WORK TO BE COMPLETED: Take the data below and extract the lines from the one with "Frame 1, 00:00:00" to the one with "Frame 25, 00:00:30", inclusive, exactly as written.

RECORDS SHOWN:
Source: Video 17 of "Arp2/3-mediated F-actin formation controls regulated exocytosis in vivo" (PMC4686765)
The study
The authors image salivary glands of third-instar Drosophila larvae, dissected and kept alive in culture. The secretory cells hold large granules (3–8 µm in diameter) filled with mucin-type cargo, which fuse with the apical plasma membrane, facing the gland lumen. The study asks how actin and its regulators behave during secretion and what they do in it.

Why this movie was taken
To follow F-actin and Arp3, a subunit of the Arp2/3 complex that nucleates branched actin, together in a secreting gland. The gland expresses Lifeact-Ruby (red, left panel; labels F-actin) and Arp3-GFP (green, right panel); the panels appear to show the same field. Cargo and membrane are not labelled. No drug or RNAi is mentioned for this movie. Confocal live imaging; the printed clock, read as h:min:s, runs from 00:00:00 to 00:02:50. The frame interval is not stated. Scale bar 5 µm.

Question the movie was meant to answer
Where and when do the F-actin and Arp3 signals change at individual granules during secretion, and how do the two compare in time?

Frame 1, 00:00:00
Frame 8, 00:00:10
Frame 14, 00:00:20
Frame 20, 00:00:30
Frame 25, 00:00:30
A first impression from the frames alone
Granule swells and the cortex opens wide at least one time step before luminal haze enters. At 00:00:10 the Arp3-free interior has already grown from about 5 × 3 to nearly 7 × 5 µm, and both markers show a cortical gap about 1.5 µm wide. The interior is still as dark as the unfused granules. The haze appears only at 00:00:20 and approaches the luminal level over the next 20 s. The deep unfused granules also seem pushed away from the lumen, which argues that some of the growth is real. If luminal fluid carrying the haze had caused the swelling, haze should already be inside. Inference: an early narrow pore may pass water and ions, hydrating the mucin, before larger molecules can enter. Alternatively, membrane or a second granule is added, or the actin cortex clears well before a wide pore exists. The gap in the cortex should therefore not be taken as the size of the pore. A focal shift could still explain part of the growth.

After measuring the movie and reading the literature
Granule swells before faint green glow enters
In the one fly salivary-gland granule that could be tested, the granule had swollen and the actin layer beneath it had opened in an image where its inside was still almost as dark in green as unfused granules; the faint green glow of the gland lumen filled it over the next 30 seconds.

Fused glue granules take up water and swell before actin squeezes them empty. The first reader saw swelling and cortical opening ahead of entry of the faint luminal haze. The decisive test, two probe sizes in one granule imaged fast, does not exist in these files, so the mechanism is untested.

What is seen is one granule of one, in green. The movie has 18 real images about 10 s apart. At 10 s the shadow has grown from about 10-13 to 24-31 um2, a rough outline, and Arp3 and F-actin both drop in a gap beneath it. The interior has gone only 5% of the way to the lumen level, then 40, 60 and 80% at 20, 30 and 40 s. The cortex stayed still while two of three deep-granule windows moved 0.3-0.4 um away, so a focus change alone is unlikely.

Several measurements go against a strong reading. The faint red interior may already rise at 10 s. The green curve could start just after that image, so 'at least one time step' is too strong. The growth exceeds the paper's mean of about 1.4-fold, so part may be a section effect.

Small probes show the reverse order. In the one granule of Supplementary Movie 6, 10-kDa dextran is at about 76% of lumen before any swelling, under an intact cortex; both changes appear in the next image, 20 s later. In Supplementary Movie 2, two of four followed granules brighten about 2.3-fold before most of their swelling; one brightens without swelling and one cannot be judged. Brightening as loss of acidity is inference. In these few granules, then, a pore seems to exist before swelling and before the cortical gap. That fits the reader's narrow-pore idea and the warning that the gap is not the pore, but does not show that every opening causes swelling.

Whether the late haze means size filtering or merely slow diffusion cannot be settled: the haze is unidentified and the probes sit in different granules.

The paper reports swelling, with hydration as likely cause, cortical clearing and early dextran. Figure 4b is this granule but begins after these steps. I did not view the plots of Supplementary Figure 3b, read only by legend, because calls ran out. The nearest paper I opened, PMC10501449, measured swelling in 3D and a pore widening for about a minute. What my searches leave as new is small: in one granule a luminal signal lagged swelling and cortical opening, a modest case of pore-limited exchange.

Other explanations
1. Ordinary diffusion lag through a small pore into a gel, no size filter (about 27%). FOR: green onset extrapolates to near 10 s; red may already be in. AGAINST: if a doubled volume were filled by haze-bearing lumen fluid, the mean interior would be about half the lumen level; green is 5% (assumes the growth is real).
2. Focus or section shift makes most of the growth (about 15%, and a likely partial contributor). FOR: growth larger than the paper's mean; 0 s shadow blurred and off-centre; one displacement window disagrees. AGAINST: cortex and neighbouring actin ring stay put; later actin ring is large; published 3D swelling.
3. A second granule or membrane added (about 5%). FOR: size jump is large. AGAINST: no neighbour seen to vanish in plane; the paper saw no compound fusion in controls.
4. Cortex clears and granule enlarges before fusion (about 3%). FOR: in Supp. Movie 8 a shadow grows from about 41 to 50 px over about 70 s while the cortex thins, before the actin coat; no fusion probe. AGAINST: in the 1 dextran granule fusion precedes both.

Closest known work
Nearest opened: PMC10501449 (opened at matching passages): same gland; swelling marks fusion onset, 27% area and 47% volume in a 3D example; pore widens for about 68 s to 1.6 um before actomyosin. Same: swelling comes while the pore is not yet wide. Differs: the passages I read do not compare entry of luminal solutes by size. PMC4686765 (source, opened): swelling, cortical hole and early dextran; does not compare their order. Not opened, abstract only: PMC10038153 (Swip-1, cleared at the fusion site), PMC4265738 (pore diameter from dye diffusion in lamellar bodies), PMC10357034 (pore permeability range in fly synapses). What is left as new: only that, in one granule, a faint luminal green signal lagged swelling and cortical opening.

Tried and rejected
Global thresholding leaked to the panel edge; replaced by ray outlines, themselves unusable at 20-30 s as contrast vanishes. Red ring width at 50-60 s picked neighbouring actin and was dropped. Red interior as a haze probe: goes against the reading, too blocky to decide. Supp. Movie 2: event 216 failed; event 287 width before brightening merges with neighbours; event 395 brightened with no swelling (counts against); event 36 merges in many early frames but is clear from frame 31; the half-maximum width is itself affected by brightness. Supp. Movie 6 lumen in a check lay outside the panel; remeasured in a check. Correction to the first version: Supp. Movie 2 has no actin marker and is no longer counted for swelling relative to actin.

==

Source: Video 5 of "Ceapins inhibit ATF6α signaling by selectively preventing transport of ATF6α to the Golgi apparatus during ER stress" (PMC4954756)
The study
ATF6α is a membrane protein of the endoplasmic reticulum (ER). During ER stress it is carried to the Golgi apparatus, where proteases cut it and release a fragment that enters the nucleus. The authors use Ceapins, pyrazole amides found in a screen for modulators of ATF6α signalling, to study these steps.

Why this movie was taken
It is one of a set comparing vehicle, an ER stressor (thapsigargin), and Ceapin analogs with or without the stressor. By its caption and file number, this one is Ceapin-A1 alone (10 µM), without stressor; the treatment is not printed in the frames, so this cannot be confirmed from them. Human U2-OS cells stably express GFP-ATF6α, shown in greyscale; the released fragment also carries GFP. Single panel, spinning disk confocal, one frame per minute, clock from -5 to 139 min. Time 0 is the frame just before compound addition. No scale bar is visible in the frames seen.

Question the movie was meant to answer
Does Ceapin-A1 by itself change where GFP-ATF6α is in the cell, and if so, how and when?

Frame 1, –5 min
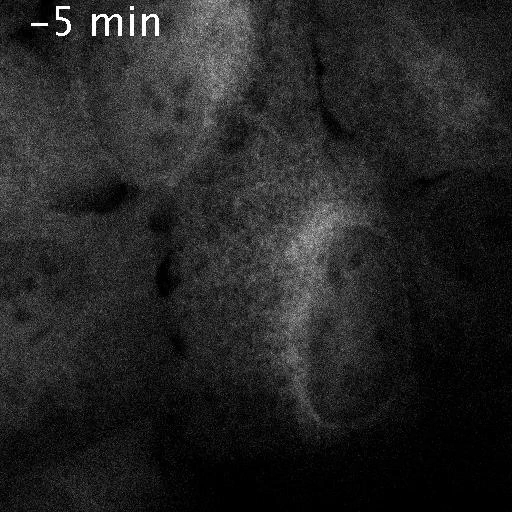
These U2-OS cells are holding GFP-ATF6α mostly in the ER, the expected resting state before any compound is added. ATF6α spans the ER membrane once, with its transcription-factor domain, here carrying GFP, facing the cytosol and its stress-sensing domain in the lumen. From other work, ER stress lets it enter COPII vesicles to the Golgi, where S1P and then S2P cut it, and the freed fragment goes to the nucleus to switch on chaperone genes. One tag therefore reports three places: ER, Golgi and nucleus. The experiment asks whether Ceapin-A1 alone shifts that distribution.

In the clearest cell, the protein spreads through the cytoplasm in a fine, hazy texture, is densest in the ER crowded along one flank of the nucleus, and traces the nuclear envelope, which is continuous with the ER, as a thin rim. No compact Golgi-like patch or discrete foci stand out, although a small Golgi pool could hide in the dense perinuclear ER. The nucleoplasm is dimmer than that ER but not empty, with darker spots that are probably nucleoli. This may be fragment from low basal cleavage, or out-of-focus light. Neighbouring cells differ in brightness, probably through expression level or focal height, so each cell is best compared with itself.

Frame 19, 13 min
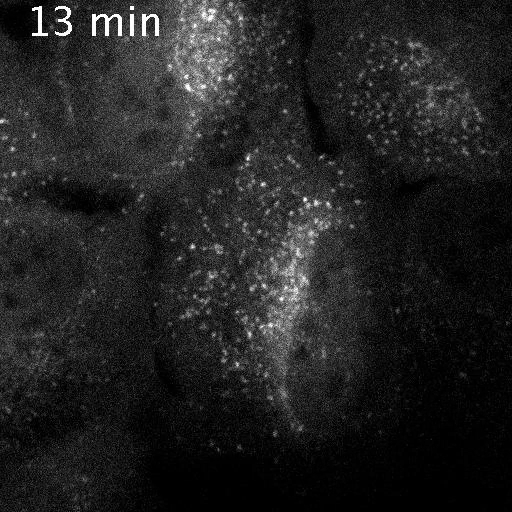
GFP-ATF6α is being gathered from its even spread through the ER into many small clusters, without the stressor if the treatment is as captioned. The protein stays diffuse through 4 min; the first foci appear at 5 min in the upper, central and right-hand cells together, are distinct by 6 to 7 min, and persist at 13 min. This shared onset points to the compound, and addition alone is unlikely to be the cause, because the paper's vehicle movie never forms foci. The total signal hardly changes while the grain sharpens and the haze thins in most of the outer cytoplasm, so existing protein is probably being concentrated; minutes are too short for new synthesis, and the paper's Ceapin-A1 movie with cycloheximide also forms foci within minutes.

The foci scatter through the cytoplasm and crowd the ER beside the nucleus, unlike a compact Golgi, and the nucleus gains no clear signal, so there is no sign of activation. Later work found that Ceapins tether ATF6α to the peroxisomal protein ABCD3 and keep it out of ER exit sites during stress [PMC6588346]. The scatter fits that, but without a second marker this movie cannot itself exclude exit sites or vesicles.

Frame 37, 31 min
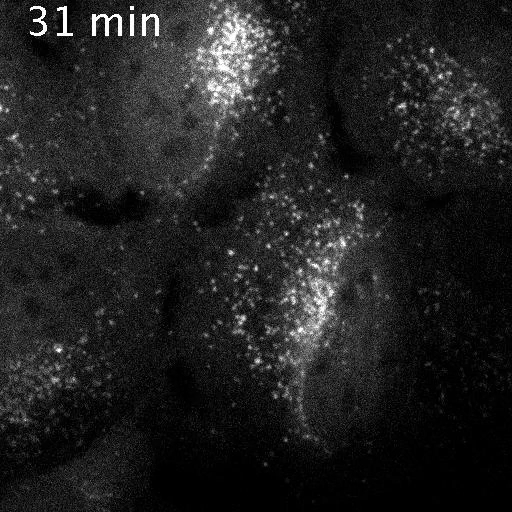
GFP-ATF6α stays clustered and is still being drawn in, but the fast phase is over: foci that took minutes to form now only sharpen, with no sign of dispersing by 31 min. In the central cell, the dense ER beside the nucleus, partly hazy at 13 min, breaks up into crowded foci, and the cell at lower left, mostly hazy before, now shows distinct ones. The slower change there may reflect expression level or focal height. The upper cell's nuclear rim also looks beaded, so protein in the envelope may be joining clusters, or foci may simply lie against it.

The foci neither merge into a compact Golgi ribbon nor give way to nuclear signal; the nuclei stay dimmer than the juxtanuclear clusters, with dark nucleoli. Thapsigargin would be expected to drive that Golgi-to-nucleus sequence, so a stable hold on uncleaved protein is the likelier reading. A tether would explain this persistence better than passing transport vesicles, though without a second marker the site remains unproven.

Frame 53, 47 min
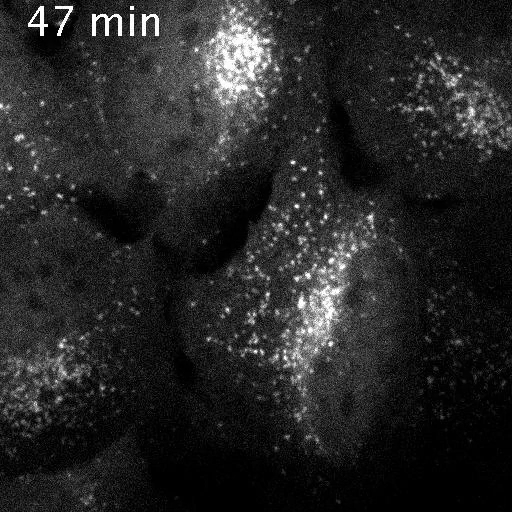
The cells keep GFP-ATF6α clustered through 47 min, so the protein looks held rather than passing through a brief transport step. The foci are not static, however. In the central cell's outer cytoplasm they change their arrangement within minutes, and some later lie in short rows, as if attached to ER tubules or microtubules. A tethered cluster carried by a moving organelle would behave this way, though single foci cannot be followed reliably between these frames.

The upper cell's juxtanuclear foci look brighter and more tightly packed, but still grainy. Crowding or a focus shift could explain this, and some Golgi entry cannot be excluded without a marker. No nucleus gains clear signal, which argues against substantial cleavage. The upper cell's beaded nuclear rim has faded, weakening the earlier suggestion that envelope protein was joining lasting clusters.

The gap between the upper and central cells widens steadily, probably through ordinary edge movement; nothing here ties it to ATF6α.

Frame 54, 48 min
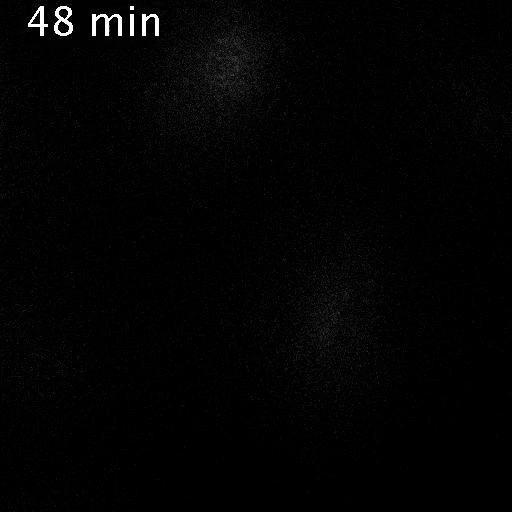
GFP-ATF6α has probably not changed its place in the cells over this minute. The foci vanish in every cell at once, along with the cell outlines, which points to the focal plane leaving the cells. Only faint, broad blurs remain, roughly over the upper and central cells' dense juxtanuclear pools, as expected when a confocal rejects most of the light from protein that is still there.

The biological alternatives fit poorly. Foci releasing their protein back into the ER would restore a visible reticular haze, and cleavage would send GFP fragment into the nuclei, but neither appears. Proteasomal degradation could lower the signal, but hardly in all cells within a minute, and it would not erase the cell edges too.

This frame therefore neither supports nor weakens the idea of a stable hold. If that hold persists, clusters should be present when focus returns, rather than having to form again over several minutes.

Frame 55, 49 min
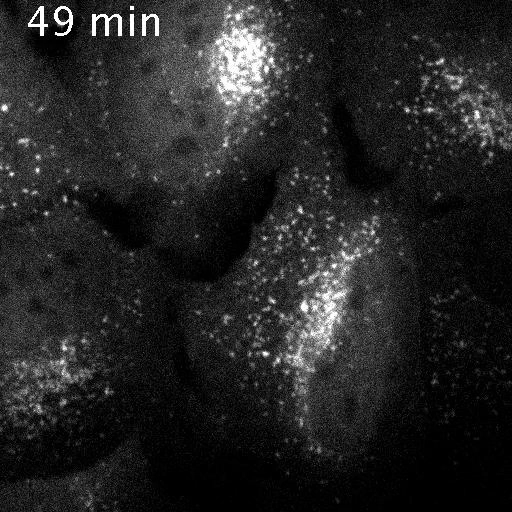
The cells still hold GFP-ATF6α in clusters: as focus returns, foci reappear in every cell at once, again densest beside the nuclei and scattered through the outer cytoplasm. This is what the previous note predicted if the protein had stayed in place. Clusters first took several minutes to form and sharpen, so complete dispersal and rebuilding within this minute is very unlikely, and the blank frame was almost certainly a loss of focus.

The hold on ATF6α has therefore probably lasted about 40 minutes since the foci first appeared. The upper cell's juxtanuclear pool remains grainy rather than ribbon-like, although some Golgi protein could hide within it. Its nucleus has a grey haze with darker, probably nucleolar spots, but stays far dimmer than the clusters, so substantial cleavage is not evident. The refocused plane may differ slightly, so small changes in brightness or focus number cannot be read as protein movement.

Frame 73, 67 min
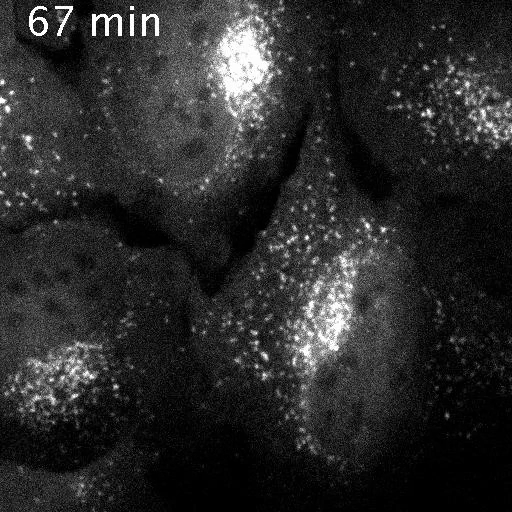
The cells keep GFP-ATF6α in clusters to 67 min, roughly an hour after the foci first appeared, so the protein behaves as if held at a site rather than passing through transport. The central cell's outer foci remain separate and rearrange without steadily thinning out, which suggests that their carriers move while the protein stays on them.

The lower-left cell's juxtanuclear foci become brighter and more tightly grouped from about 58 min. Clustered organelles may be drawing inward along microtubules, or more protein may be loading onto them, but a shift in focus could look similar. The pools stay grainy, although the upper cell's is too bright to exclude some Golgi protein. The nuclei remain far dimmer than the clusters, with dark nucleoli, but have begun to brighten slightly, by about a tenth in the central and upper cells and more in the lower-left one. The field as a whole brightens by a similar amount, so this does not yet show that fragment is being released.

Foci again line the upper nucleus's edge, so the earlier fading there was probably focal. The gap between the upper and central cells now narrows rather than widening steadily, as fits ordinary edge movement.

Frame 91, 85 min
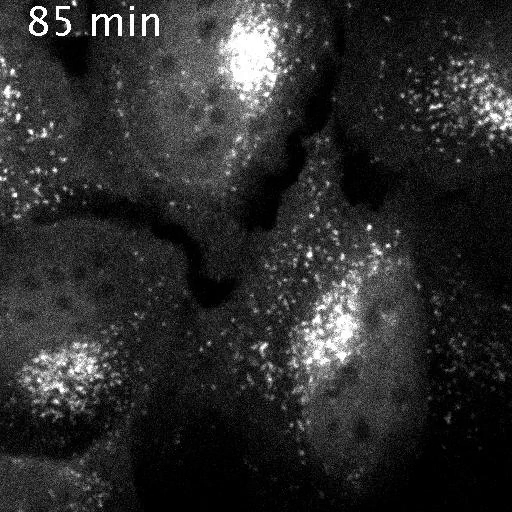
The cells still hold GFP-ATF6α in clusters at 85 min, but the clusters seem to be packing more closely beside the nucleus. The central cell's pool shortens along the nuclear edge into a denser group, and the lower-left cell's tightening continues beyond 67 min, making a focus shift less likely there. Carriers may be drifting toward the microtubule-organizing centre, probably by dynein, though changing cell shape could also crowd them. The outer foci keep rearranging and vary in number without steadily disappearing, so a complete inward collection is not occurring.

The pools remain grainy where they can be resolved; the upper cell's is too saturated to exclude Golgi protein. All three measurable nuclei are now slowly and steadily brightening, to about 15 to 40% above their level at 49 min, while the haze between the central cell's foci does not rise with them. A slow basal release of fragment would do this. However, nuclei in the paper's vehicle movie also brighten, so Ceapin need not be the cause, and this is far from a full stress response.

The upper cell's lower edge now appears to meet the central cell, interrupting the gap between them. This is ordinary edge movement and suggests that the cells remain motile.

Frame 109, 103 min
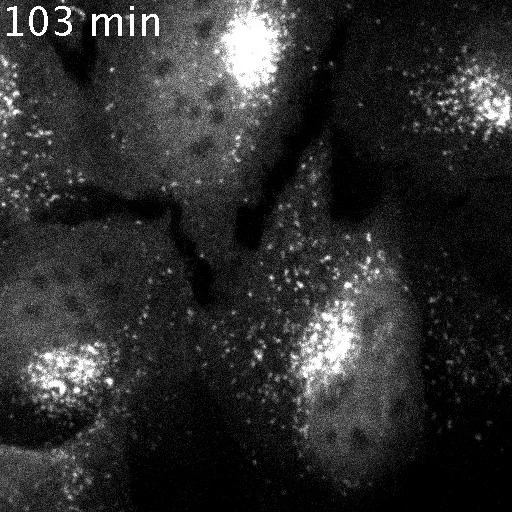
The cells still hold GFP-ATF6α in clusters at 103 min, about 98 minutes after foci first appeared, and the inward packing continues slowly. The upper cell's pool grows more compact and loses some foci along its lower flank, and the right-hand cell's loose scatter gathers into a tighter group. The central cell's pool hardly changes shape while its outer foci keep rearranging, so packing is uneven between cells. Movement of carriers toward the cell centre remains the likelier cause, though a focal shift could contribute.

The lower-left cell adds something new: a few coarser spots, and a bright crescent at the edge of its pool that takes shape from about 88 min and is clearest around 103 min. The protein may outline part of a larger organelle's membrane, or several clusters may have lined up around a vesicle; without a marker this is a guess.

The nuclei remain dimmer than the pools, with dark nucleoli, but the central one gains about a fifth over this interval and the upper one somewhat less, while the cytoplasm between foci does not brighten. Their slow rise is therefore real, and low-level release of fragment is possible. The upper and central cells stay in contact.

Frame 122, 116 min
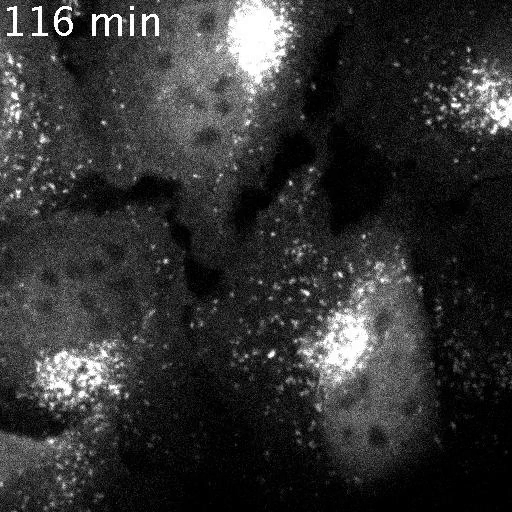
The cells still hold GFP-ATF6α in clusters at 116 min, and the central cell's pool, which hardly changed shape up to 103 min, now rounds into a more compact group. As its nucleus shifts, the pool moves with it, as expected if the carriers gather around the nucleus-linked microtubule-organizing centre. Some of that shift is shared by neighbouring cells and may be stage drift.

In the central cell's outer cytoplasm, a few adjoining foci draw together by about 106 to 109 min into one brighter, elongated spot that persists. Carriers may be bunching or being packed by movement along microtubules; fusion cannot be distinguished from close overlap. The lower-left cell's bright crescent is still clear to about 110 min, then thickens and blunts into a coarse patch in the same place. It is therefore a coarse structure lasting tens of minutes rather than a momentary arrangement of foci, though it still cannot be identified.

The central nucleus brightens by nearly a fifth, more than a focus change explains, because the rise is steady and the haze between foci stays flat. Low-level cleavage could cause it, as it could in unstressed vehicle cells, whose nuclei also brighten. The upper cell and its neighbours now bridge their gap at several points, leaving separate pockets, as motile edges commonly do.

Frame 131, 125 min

RESULT:
Frame 1, 00:00:00
Frame 8, 00:00:10
Frame 14, 00:00:20
Frame 20, 00:00:30
Frame 25, 00:00:30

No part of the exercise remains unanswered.